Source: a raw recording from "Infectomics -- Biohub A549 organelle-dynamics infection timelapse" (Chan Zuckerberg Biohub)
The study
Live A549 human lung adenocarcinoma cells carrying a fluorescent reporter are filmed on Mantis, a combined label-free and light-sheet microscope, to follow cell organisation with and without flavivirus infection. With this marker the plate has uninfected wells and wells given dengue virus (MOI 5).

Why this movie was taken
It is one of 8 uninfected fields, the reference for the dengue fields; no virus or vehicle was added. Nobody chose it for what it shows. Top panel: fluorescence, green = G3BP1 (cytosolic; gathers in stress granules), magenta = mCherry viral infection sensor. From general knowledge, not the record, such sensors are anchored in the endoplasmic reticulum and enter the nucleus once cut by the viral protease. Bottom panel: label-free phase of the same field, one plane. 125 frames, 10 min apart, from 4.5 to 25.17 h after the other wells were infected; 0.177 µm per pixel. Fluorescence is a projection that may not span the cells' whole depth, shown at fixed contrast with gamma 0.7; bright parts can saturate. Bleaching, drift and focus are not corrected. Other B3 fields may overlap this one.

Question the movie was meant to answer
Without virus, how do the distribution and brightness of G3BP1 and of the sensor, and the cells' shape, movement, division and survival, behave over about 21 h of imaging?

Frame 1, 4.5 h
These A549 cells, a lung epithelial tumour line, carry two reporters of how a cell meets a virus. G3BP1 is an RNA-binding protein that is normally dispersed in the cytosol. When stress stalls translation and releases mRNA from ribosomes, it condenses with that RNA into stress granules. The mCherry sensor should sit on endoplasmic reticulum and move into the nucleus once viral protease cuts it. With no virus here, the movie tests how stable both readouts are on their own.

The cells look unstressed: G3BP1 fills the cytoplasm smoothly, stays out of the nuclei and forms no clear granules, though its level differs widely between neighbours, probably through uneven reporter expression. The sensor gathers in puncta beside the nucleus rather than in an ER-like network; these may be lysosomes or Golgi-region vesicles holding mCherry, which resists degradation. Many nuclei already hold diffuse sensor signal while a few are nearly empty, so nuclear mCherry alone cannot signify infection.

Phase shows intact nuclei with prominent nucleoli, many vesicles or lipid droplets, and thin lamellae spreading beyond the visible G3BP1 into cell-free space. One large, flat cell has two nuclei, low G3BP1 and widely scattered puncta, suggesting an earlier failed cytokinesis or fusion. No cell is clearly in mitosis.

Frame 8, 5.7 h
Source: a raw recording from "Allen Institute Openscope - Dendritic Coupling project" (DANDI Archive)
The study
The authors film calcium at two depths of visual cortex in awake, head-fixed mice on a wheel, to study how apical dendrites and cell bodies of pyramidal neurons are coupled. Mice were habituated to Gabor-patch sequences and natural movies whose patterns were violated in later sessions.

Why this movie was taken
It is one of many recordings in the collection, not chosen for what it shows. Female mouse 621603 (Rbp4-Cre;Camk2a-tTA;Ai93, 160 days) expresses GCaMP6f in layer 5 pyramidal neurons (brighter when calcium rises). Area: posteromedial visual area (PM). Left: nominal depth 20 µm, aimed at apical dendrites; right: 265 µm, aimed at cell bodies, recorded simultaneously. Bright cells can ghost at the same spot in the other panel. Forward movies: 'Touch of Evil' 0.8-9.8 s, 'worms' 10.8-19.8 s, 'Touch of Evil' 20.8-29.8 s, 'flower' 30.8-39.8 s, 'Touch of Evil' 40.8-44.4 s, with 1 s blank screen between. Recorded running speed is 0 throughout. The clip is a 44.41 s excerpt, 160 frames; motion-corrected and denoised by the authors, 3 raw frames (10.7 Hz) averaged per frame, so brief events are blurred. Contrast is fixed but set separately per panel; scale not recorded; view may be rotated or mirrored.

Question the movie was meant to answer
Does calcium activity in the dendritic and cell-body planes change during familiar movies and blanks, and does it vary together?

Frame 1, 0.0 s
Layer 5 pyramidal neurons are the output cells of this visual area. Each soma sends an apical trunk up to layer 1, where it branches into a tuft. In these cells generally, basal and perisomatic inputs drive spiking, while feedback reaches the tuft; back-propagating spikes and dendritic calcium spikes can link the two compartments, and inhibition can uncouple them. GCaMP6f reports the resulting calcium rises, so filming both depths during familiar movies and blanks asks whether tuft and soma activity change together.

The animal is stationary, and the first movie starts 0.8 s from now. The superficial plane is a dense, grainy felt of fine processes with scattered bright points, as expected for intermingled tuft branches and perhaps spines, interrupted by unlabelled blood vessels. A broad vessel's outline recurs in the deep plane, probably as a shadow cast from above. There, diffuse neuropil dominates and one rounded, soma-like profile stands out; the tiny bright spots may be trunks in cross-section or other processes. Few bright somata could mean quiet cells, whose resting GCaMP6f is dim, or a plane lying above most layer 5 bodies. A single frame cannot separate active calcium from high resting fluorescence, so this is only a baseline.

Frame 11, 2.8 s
---*---
Give an exact copy of the lines above from the line with "The authors film" up to and including the line with "Frame 1, 0.0 s", and leave everything else out.

- [Output below]
The authors film calcium at two depths of visual cortex in awake, head-fixed mice on a wheel, to study how apical dendrites and cell bodies of pyramidal neurons are coupled. Mice were habituated to Gabor-patch sequences and natural movies whose patterns were violated in later sessions.

Why this movie was taken
It is one of many recordings in the collection, not chosen for what it shows. Female mouse 621603 (Rbp4-Cre;Camk2a-tTA;Ai93, 160 days) expresses GCaMP6f in layer 5 pyramidal neurons (brighter when calcium rises). Area: posteromedial visual area (PM). Left: nominal depth 20 µm, aimed at apical dendrites; right: 265 µm, aimed at cell bodies, recorded simultaneously. Bright cells can ghost at the same spot in the other panel. Forward movies: 'Touch of Evil' 0.8-9.8 s, 'worms' 10.8-19.8 s, 'Touch of Evil' 20.8-29.8 s, 'flower' 30.8-39.8 s, 'Touch of Evil' 40.8-44.4 s, with 1 s blank screen between. Recorded running speed is 0 throughout. The clip is a 44.41 s excerpt, 160 frames; motion-corrected and denoised by the authors, 3 raw frames (10.7 Hz) averaged per frame, so brief events are blurred. Contrast is fixed but set separately per panel; scale not recorded; view may be rotated or mirrored.

Question the movie was meant to answer
Does calcium activity in the dendritic and cell-body planes change during familiar movies and blanks, and does it vary together?

Frame 1, 0.0 s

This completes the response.